- [ABOUT THIS TASK] The line containing "Why this movie was taken" marks the end: quote every line from the start of the records below through it, word for word.

[[ RECORDS TO USE open ]]

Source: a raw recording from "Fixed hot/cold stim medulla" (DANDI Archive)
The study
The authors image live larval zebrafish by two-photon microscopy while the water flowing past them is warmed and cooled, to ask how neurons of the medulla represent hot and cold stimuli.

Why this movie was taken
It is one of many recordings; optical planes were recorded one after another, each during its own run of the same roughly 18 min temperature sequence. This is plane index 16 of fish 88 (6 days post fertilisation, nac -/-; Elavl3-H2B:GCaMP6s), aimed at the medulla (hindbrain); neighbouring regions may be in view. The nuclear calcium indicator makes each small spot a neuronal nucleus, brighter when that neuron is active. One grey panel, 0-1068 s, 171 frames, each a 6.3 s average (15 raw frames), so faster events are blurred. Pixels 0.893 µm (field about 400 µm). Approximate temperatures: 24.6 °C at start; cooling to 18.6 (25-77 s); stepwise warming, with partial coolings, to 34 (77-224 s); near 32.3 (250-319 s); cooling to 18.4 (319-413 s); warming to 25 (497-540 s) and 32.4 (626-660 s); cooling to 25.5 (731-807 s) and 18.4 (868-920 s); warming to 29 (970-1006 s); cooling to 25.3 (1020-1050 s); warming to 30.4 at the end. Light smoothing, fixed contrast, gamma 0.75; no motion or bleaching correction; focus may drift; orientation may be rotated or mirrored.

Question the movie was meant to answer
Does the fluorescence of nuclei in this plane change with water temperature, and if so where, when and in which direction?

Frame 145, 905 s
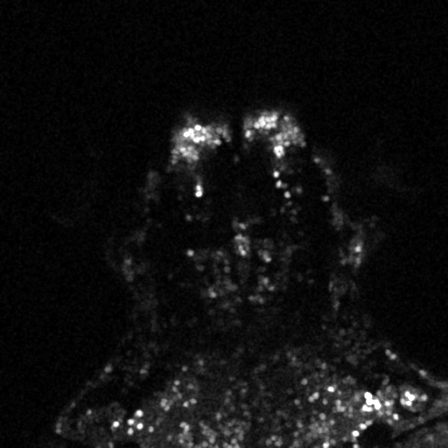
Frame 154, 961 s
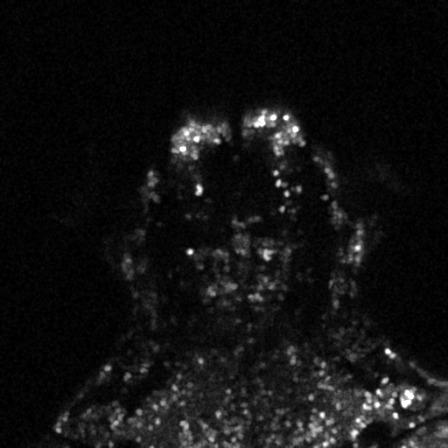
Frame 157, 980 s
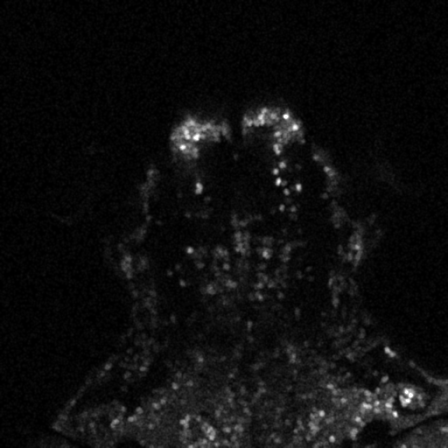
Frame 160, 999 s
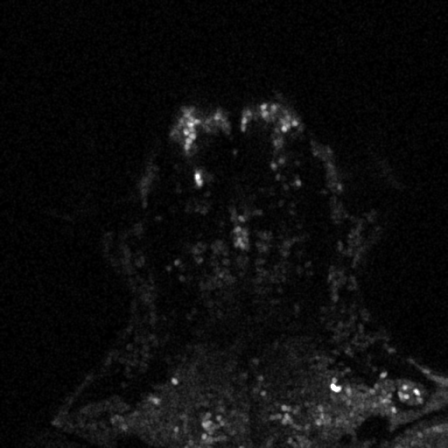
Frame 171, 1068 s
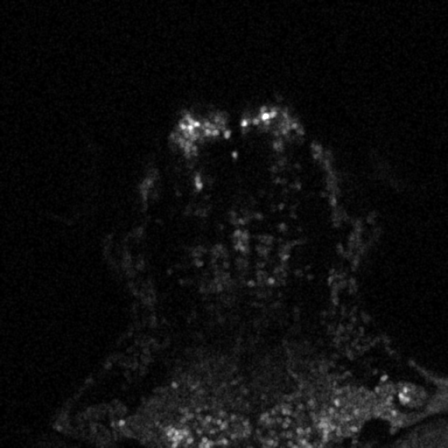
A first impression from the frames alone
Two warmings of similar steepness give opposite results: little burst from 18 to 29 °C, a strong one from 25 to 30 °C. The stated temperatures give about 0.29 °C/s for both 970-1006 s and the final warming, so warming rate is nearly matched. At 999-1005 s the wide zone beside the midline stays nearly silent. At 1068 s many of its nuclei light up within about 18 s of warming onset, as they did at 151, 207-220 and 641-653 s. Rate alone therefore cannot drive these cells. Inference: either they have a sharp threshold near 29-30 °C, or recent deep cold suppresses them. The plane barely moves at 1068 s, so drift is a weak explanation there. The final response rests on essentially one frame.

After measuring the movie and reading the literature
Warming after deep cold does not silence heat neurons
In a young zebrafish, 15 of 33 neurons that flare when water warms also responded when warming began from deep cold, against 22 of 33 in a later warming that started mild and ended hotter, so the reported silence is really a smaller response whose cause cannot be settled here.

The tests that would decide the cause cannot be run here: equal warmings from different starts, a tail or motor-nerve record, and a z-stack. The best encoding rule I tried also failed part of its own test. What follows is therefore mainly a correction of the observation.

The first reader saw heat nuclei flare at about 151, 210, 650 and 1068 s but stay nearly silent when the bath warmed from 18 to 29 °C. They were not silent. Of 33 broad-zone nuclei chosen from the earlier flares and free of leftover cold activity, 15 were active at 999-1012 s and 22 at 1068 s; 12 were active in both. Quiet windows measured the same way gave 0 or 1 of 33. The mean rose from -0.07 at 987 s to 0.83 at 1006 s and fell back by 1050 s. With local background removed, the two responses were 0.72 and 0.88, and 15 against 19 nuclei. What the first ramp lacked most was the haze and wide recruitment seen at 1068 s.

The ramps are unequal: 0.36 °C/s ending at 28.9 °C, against 0.28 °C/s ending at 30.4 °C. The faster one gave the smaller response here, and a rate-only rule predicted held-out time courses badly in 6 of 6 movies. The reader is right that rate alone is not enough. A rule combining rate with a threshold near 26 °C predicted the two amplitudes here, 0.51 and 1.25 against 0.43 and 1.18. It gave the right direction in only 3 of 6 movies, however, and predicted near-equal activity at 28.7 °C where 0.57 and 0.12 were seen. I keep it only as a likely direction. A sharp 29-30 °C threshold for the group is unlikely, since all four planes of this fish rose in the frame near 27.5 °C.

Of five other movies, only plane 13 clearly repeats the asymmetry. Plane 9 of the same fish does not, and there brain-wide brightening with distorted nuclei, perhaps a struggle, falls within the first ramp. Three movies have too few heat nuclei or too cool a ramp.

Could processing have made this? Averaging over 6.3 s cannot create a response lasting several frames in the first ramp, nor does the display scale. But the excerpt ends during the final response, which is one averaged frame, so its true size is unknown. The plane also moved up to 5 pixels during the first ramp, and a depth change could have hidden cells.

No source paper was found. Mouse cortex shows warm responses tied to absolute temperature (PMC9946826). Little is left as new.

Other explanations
1. Motor or brain-wide state, about 25%. FOR: background and whole-tissue brightness rise with the single-frame surges (whole tissue +0.20 at 163 s, +0.16 at 220 s, +0.07 at 1068 s; -0.02 to -0.06 at 999-1012 s), and plane 9 has a whole-tissue surge (+0.41) with distorted nuclei within A, where the A deficit is absent. AGAINST: heat-cell and tissue signals correlate 0.57 here but 0.08 in plane 13, which shows the asymmetry. Needed test, tail or motor-nerve record: cannot be run.
2. Deep cold holds back part of the population, about 12%. FOR: 10 B-only against 3 A-only of 33 (not a secure difference), and the missing breadth in A. AGAINST: at 28.7 °C A exceeds B in the three large fish 88 planes (differences 0.58, 0.73, 1.22), but that comparison favours A, which has had longer since warming began; plane 9 shows no deficit. Needed test, equal ramps from different starts to one end: not in this protocol.
3. Depth shift during A, about 15%. Image correlation in A (0.87-0.89) was like earlier bursts, but the y shift was the largest and registration cannot restore depth. Needed test, a z-stack: not available.
4. Sharp threshold at 29-30 °C as the general rule, about 3%. Against: all four fish 88 planes rise in the frame near 27.5 °C (means 0.50-1.00). Some individual cells could have such a threshold.
Remainder: trial variation or something else.

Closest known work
PMC9946826, opened at passages, not in full: mouse insular cortex, where warm responses depend on absolute temperature and often appear only once the target reaches 34 °C, whatever the starting temperature. Same: end temperature matters for warm responses. Different: mouse cortex, largely sustained warm responses and controlled steps; here fish, transient responses, confounded ramps. Left as new: only the description of uneven responses to two ramps in one plane; no new principle is shown. Larval zebrafish heat-imaging studies (Haesemeyer and colleagues) are recalled, not found or opened.

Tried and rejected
Whole heat-selected group of 63: inflated by decaying cold activity (0.80 at 980-987 s), so 33 cold-free nuclei were used. Peak of four A frames minus one B frame: -0.18 (CI -0.48 to 0.10), but unequal frame numbers favour A; mean of three A frames minus B is -0.65. Absolute, rate, joint, adaptation and partial-adaptation rules: none predicts all movies. My first draft said the joint rule made cold memory unnecessary, and that these cells barely answer warmings ending at 25 °C: both withdrawn; in those warmings leftover cold signal hides any small response. Shift-jump as motion proxy: probable filter edge effect at frame 171.

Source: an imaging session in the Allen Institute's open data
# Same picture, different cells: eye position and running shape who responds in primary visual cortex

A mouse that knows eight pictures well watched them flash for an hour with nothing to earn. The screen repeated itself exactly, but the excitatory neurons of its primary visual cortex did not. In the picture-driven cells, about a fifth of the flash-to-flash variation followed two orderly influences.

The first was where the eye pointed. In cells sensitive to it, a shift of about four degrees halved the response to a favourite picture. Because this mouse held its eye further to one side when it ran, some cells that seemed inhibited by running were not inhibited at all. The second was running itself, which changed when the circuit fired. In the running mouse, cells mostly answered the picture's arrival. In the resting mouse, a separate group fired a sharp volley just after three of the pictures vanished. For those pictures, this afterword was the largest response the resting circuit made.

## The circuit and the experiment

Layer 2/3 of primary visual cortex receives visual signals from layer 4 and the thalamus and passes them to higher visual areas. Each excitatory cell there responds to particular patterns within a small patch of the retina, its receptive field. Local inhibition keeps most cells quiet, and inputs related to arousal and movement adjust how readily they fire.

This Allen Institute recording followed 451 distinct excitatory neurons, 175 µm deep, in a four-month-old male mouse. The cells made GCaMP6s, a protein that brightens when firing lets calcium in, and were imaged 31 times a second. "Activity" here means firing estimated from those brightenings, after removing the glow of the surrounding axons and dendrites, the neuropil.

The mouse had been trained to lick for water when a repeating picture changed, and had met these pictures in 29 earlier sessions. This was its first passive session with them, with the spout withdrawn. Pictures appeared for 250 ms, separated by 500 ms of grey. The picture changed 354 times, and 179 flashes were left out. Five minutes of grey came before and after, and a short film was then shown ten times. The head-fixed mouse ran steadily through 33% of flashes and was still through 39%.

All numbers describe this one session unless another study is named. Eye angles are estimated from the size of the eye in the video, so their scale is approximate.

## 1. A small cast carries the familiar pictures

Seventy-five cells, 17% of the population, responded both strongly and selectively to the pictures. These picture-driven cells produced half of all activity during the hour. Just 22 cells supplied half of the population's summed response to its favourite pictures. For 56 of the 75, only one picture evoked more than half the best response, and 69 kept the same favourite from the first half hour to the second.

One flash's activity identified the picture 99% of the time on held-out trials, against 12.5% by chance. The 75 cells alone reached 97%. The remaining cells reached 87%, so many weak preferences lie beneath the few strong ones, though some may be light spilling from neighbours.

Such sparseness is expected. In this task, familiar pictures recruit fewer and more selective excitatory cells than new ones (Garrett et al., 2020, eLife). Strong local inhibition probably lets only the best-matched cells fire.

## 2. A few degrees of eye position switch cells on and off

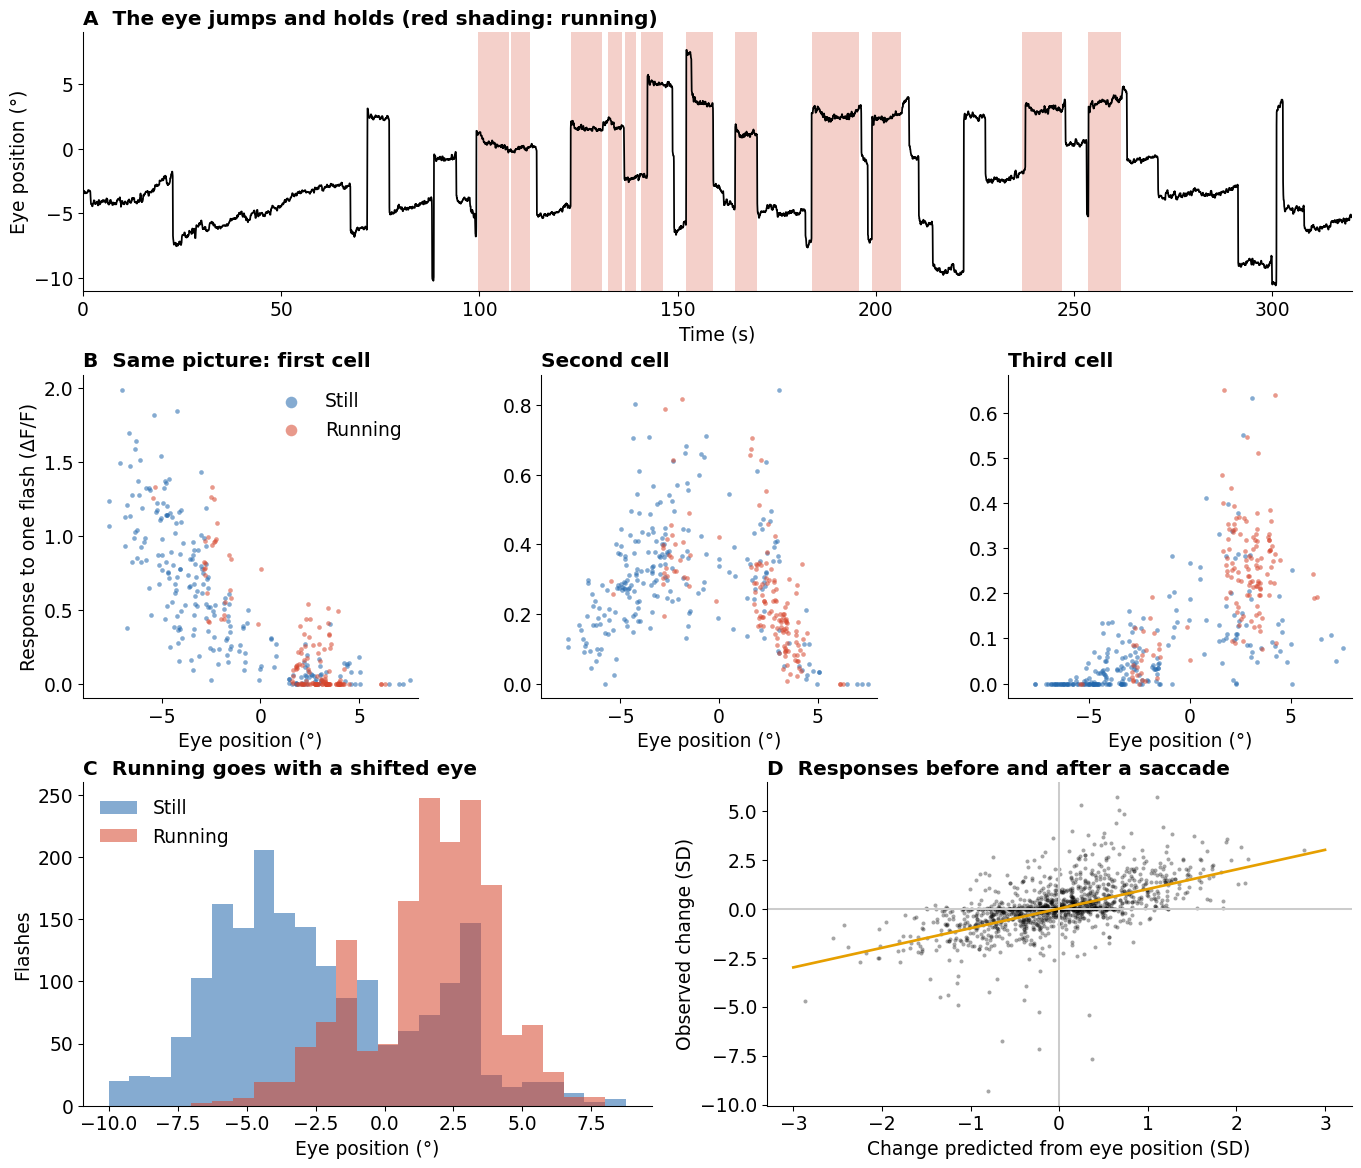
*A: five minutes of horizontal eye position. B: three strongly affected cells that prefer the same picture; each dot is one flash, and ΔF/F is fractional brightening. C: eye position in the two states. D: predicted and observed response changes across saccades, in standard deviations; the line marks equality.*

The eye made about eight saccades, or rapid jumps, per minute, and held its new position for seconds. The median jump was about 6°, close to the 6.65° mean of a large survey of head-fixed mice (King et al., 2023, eNeuro). Over the hour the eye ranged across roughly 12°.

Cells sharing a favourite picture wanted it in different places. Eye position mattered in 45 of the 75 cells beyond anything explained by running, pupil size, brain movement or time in the session. In eye-sensitive cells, the response averaged 46% of its best with the eye 3–5° from the best position, and 23% at 5–7°. Across all 75, eye position predicted an average 15% of the held-out flash-to-flash variance in response to the favourite picture, and up to 68% in single cells. Running predicted 7% and pupil size 2%, with the eye's lead clearest in the strongest cells. Eye position predicted almost nothing in the surrounding neuropil.

Saccades supplied a natural experiment. On 153 occasions the eye jumped between steady positions while one picture kept repeating. Responses changed by the amount expected from each cell's eye-position preference on other trials (correlation 0.57, slope 1.0). Where a large change was predicted, it went the right way 89% of the time. The result held for the 55 saccades with the mouse stationary before and after (correlation 0.56).

The likely mechanism is simple: the eye slides an edge or texture into or out of a receptive field. Receptive fields were not mapped, however, and that account may be incomplete, because eye position also mattered on the grey screen. Its effect there was about 17 times smaller, but the cells were also about 13 times less active. In proportion to their activity, one-third to two-thirds of the effect remained.

The effect on grey tended to point the same way as the effect during pictures (rank correlation across cells 0.54, or 0.25 by another measure of activity). Of 27 cells with a second effective picture, 20 favoured the same side for both. Sliding unrelated pictures across the retina need not produce such agreement. Cortex may also receive a signal about eye position or posture. Saccades in head-fixed mice accompany attempted head turns (Meyer et al., 2020, Current Biology), and the pulvinar, a thalamic nucleus, sends saccade signals to this area (Miura and Scanziani, 2022, Nature). Fixed features such as the screen's edge are another possible cause.

## 3. The population keeps much of the picture's identity through these shifts

Single cells were fragile, but the population was less so. A linear readout trained with the eye on one side named the picture 98–99% of the time on that side. With the eye about 7° away it still scored 78–79%. Within stillness alone, and with fewer training trials, the drop was from 93% to 61–64%. Switching between running and stillness with the eye on the same side left accuracy at 89–96%. Moving the eye therefore disturbed the code more than changing state did.

The cells also reported where the eye was. Given the picture, one flash's activity located the eye with a median error of 1.1°, against 2.9° for a fixed guess.

This shaped what would ordinarily be called correlated noise. Take pairs of strongly eye-sensitive cells with the same favourite picture. Those favouring the same side fluctuated together (correlation 0.41, 43 pairs), and those favouring opposite sides fluctuated in opposition (−0.23, 47 pairs). With eye position accounted for, the values became 0.25 and 0.01. Cells that appeared to compete were taking turns as the eye moved. Their staggered, overlapping preferences probably explain the population's tolerance: a downstream neuron pooling several would keep responding as the eye wandered.

## 4. Running strengthens responses to the picture and suppresses responses to its end

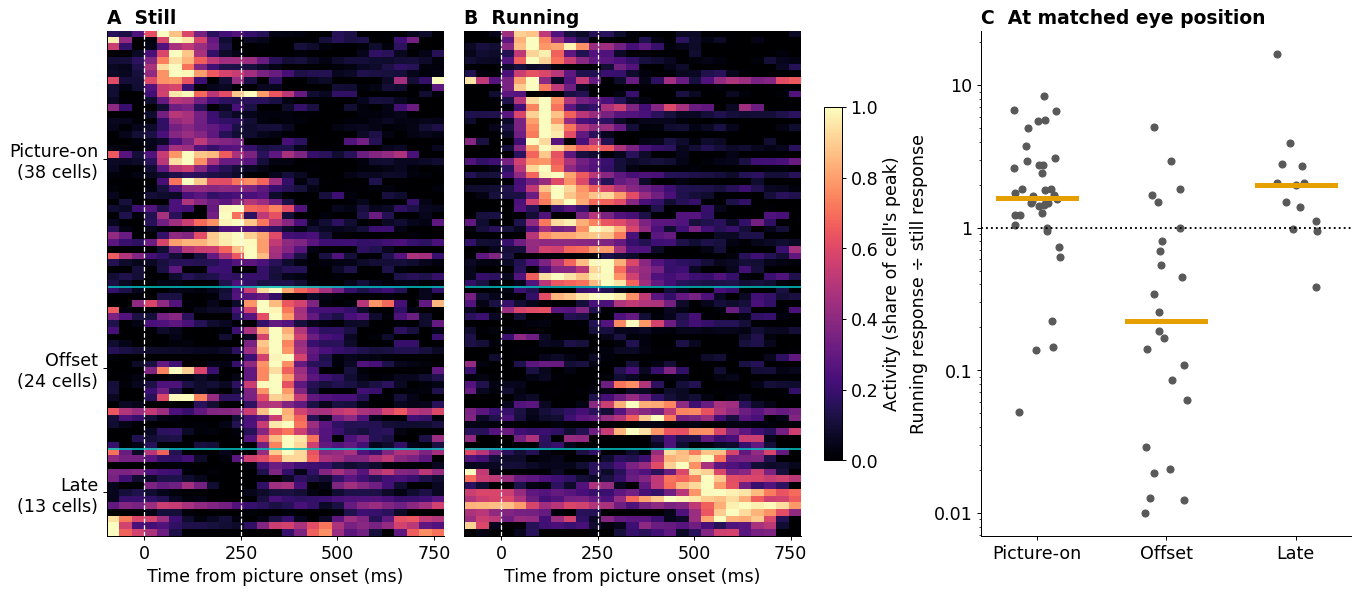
*A, B: each row is one cell's response to its favourite picture, in the same order and on the same scale in both states. Dashed lines mark the picture's start and end. C: the effect of running at matched eye position; bars are medians.*

The picture-driven cells fired in a stable order, with peak times agreeing between independent halves of the trials (rank correlation 0.94). They can be divided by timing into three groups. Thirty-eight picture-on cells peaked during the flash or just as it ended, 25 of them at around 110 ms. Twenty-four offset cells peaked in a tight cluster around 340 ms, about 90 ms after the picture vanished. Thirteen late cells peaked in the grey gap, between 440 and 690 ms.

The eye sat about 5° further to one side during running, so the effect of running has to be judged at equal eye positions. The first cell in the eye-position figure shows why. Its response during running was 0.4 times its resting response, which looks like inhibition. At the same eye position, it was 1.5 times the resting response. Of 25 cells apparently suppressed by running, 17 remained significantly so, and 13 of those were offset cells.

At matched eye position, running multiplied the median response of picture-on cells by 1.6 and of late cells by about 2. It cut the median offset cell's response to 0.22 of its resting size. The split held when timing and running effects were measured on separate trials, and when time in the session was matched too. Fifteen offset cells preferred the same picture, but the other nine were typically suppressed too. Among cells preferring one other picture, running enhanced all eight picture-on cells and suppressed all four offset cells.

The rule had exceptions: four picture-on cells were significantly suppressed and three offset cells enhanced. The late cells' gain was also less secure, falling to 1.1 by another measure of activity.

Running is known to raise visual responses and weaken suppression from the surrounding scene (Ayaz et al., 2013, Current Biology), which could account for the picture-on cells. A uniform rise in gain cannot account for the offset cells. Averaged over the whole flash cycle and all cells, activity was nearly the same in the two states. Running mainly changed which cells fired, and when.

[[ RECORDS TO USE closed ]]

- [ANSWER SPACE]
Source: a raw recording from "Fixed hot/cold stim medulla" (DANDI Archive)
The study
The authors image live larval zebrafish by two-photon microscopy while the water flowing past them is warmed and cooled, to ask how neurons of the medulla represent hot and cold stimuli.

Why this movie was taken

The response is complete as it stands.